**Task description**
Below are the records. Retype exactly the lines between the lines holding "Frame 177, 1m 55s" and "Frame 187, 2m 05s", inclusive.

**Information**
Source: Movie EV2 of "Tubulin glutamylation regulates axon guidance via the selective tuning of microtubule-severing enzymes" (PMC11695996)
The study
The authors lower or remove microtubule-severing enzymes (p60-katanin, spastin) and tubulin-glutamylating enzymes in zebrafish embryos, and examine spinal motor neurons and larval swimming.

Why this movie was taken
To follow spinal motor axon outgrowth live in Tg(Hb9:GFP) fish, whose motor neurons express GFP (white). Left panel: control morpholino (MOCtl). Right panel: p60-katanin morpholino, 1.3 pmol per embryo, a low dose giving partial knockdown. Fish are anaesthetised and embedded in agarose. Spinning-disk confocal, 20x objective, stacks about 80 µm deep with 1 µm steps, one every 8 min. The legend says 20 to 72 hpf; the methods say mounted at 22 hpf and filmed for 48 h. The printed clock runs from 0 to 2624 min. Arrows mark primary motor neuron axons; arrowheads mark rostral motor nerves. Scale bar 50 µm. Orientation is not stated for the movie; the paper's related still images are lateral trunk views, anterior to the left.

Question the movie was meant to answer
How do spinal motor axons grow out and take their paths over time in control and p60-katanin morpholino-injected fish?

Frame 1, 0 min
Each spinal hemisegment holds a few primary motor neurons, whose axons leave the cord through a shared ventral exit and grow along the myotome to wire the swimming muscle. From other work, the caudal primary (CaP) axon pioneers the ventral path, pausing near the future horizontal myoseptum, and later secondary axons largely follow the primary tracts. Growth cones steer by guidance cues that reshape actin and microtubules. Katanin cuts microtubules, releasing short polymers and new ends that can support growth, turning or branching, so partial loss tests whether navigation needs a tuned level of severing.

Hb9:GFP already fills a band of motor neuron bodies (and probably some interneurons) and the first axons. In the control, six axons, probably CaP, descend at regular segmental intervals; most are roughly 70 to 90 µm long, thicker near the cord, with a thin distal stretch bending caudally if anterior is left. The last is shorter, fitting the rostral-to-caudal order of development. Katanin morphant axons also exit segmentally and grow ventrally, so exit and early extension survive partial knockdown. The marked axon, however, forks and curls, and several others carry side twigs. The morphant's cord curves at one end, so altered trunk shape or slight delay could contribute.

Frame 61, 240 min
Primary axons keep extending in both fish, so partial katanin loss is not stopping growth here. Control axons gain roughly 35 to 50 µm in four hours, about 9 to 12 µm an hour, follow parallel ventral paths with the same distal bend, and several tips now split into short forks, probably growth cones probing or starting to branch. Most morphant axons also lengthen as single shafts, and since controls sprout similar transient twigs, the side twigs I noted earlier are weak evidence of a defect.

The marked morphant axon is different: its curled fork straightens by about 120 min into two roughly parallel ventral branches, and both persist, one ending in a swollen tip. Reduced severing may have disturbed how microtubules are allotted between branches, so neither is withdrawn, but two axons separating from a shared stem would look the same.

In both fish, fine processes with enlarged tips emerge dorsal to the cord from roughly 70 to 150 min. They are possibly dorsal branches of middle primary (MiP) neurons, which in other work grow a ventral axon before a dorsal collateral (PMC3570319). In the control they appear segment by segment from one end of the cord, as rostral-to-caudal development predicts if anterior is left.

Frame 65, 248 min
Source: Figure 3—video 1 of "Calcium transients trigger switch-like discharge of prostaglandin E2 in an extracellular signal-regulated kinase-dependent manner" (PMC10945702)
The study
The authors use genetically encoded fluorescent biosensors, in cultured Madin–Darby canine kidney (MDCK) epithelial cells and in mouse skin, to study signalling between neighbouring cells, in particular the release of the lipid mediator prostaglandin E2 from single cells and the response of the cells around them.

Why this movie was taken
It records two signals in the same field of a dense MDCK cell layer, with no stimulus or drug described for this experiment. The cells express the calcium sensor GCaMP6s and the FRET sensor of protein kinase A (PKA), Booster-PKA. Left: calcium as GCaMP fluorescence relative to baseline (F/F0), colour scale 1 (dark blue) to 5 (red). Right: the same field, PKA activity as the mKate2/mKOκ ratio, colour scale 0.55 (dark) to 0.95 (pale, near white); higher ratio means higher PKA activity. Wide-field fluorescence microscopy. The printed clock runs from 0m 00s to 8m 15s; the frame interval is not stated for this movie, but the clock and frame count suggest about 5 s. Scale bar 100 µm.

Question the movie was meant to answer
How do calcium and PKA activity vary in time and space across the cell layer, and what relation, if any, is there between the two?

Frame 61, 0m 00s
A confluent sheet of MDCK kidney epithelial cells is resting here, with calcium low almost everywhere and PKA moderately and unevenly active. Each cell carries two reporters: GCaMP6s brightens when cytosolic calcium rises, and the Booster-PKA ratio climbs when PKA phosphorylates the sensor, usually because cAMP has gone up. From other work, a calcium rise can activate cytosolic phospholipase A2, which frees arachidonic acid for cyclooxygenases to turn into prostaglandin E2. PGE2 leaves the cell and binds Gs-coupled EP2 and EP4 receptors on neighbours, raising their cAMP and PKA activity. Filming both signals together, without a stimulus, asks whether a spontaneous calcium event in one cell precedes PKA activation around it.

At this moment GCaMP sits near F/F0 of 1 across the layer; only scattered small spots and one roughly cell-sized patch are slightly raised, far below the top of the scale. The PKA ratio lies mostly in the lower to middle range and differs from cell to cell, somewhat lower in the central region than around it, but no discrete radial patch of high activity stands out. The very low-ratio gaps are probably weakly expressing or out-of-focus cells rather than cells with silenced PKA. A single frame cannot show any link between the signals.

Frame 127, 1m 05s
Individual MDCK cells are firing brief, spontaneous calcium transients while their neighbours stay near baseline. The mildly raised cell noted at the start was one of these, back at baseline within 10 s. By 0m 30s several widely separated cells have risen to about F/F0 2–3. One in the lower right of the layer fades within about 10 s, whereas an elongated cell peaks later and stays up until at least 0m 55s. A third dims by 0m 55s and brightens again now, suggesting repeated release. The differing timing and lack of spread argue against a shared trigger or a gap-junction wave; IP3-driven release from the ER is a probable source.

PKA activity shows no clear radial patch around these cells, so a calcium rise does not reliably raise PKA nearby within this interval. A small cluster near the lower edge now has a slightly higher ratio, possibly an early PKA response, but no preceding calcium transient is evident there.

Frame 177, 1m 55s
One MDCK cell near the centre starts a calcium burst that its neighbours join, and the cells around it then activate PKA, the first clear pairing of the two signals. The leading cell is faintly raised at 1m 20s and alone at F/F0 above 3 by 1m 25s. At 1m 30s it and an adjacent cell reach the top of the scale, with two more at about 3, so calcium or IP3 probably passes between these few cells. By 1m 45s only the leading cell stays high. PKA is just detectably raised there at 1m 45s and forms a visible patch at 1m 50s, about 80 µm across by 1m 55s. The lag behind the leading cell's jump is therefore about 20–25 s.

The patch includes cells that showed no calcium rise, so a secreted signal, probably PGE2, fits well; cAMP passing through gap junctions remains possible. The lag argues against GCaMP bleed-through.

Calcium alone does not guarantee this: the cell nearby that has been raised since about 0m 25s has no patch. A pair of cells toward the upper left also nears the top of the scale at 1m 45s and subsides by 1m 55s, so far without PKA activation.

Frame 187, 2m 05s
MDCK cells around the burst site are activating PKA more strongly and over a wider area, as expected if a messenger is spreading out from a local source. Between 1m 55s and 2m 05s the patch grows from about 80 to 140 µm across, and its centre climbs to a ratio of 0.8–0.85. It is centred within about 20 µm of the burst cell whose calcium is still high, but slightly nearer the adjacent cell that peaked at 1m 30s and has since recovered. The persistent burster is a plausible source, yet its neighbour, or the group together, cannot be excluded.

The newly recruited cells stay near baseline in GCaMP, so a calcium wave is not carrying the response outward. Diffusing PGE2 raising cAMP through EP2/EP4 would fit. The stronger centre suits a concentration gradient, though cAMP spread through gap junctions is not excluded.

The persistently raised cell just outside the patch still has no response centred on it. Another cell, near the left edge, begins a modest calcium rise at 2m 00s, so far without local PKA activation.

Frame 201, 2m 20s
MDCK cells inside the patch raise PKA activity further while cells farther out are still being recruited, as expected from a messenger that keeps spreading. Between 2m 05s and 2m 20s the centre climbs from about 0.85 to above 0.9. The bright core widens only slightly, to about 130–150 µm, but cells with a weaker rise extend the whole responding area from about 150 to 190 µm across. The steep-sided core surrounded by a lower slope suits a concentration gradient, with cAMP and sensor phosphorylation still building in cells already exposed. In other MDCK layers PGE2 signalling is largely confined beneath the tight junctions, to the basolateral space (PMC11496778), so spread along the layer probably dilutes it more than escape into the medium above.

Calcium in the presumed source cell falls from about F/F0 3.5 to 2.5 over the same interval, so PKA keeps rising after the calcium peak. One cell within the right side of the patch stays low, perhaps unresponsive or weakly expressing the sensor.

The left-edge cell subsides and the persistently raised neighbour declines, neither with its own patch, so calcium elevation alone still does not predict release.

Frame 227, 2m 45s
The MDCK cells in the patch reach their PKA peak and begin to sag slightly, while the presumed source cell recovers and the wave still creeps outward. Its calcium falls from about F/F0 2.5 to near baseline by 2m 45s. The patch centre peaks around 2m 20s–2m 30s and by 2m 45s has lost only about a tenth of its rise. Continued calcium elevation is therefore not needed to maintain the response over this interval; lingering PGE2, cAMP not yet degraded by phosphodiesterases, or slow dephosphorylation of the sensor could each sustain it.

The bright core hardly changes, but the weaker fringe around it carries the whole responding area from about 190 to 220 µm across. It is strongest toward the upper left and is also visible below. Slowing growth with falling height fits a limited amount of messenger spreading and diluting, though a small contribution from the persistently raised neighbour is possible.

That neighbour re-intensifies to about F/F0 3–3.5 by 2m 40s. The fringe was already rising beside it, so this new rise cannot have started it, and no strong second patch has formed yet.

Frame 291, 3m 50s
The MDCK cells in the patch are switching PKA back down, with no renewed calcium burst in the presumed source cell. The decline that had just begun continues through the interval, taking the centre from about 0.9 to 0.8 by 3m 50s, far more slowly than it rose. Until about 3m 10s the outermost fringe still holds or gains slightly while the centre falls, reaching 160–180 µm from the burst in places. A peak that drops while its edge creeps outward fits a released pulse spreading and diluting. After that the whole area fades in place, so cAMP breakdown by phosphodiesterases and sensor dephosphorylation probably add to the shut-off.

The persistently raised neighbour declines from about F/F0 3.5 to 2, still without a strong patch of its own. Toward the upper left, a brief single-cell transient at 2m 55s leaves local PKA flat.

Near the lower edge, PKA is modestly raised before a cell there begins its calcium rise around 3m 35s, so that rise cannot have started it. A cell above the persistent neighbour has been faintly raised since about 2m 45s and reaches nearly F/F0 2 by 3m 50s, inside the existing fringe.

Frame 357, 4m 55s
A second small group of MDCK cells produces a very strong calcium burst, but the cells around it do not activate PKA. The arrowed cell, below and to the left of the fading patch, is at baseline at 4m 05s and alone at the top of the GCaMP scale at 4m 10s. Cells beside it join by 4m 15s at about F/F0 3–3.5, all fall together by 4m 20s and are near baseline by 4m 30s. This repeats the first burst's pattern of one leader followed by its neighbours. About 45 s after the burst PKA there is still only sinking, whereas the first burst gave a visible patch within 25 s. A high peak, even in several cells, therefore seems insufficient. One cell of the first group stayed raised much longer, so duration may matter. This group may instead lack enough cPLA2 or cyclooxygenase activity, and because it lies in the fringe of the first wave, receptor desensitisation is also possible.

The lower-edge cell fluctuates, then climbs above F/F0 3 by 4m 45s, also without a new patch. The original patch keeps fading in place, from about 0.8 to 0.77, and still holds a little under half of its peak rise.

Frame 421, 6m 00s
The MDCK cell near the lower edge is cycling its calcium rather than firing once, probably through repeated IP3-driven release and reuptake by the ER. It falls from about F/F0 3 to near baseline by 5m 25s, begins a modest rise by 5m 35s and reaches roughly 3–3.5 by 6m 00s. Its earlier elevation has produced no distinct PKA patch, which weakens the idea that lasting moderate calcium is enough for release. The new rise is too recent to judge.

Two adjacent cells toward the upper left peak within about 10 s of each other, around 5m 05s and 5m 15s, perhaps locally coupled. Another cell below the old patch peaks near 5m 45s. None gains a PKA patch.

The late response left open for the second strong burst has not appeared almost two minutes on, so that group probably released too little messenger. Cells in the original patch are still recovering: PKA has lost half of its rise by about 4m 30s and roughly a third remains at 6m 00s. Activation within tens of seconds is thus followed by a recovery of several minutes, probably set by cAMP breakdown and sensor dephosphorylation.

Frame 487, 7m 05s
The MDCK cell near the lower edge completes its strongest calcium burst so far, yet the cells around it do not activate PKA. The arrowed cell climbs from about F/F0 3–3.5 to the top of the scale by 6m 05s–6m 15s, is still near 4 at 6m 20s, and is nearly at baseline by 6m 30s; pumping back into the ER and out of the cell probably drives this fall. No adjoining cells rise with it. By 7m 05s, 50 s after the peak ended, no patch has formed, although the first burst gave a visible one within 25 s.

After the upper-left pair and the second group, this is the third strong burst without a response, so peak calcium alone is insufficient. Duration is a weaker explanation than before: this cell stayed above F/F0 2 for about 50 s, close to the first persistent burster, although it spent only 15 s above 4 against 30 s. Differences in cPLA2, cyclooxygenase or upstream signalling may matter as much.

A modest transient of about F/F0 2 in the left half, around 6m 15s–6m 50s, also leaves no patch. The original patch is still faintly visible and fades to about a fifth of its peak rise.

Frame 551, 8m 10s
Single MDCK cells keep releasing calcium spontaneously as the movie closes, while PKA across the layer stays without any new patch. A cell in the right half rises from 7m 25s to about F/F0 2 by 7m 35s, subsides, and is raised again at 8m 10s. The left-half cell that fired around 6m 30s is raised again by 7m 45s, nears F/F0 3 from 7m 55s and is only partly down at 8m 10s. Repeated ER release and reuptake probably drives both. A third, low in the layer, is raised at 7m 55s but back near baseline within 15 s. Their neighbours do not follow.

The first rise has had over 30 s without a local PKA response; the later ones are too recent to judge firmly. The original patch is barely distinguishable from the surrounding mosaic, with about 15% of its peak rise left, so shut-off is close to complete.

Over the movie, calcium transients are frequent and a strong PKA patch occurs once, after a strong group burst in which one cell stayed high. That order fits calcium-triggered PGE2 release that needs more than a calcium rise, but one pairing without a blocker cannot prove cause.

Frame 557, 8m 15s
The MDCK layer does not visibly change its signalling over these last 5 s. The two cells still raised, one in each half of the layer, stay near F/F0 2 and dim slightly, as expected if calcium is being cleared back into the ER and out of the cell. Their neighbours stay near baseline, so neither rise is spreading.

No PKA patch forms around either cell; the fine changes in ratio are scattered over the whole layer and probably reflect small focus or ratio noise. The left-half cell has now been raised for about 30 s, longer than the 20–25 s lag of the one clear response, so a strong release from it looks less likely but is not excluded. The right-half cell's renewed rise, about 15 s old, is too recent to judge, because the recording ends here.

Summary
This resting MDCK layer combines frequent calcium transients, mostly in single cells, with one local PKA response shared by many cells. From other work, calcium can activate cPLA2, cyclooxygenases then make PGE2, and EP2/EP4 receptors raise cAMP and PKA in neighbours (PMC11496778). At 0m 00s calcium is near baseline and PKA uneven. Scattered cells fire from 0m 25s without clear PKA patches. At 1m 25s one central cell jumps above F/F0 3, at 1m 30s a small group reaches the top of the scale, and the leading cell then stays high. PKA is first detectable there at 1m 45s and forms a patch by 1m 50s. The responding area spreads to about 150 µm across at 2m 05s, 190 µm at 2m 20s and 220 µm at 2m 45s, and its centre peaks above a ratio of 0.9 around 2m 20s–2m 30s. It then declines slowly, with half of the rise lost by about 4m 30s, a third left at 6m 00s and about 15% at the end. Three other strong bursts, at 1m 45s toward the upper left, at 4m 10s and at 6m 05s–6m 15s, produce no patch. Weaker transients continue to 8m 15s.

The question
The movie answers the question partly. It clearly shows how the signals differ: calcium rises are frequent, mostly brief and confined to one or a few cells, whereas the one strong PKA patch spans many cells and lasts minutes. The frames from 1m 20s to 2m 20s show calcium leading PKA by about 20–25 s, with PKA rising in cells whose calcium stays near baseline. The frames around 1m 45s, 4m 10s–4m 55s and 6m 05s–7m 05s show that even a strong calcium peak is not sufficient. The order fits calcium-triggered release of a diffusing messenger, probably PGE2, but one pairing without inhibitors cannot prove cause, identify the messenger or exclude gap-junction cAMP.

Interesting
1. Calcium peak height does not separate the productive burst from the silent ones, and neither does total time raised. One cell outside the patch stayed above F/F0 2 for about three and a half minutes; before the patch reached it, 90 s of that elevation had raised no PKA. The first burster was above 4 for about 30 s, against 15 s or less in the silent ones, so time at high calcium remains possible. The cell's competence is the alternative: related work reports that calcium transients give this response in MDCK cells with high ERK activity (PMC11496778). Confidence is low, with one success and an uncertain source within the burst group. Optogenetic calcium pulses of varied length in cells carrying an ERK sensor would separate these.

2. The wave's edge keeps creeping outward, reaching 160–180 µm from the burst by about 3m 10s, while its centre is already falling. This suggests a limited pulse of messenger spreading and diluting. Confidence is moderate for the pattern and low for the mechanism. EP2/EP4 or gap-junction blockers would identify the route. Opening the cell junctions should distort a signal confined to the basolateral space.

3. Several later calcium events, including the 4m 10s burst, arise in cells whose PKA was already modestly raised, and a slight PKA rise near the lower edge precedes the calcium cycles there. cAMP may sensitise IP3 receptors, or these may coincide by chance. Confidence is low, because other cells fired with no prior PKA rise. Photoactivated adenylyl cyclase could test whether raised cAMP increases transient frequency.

**Output**
Frame 177, 1m 55s
One MDCK cell near the centre starts a calcium burst that its neighbours join, and the cells around it then activate PKA, the first clear pairing of the two signals. The leading cell is faintly raised at 1m 20s and alone at F/F0 above 3 by 1m 25s. At 1m 30s it and an adjacent cell reach the top of the scale, with two more at about 3, so calcium or IP3 probably passes between these few cells. By 1m 45s only the leading cell stays high. PKA is just detectably raised there at 1m 45s and forms a visible patch at 1m 50s, about 80 µm across by 1m 55s. The lag behind the leading cell's jump is therefore about 20–25 s.

The patch includes cells that showed no calcium rise, so a secreted signal, probably PGE2, fits well; cAMP passing through gap junctions remains possible. The lag argues against GCaMP bleed-through.

Calcium alone does not guarantee this: the cell nearby that has been raised since about 0m 25s has no patch. A pair of cells toward the upper left also nears the top of the scale at 1m 45s and subsides by 1m 55s, so far without PKA activation.

Frame 187, 2m 05s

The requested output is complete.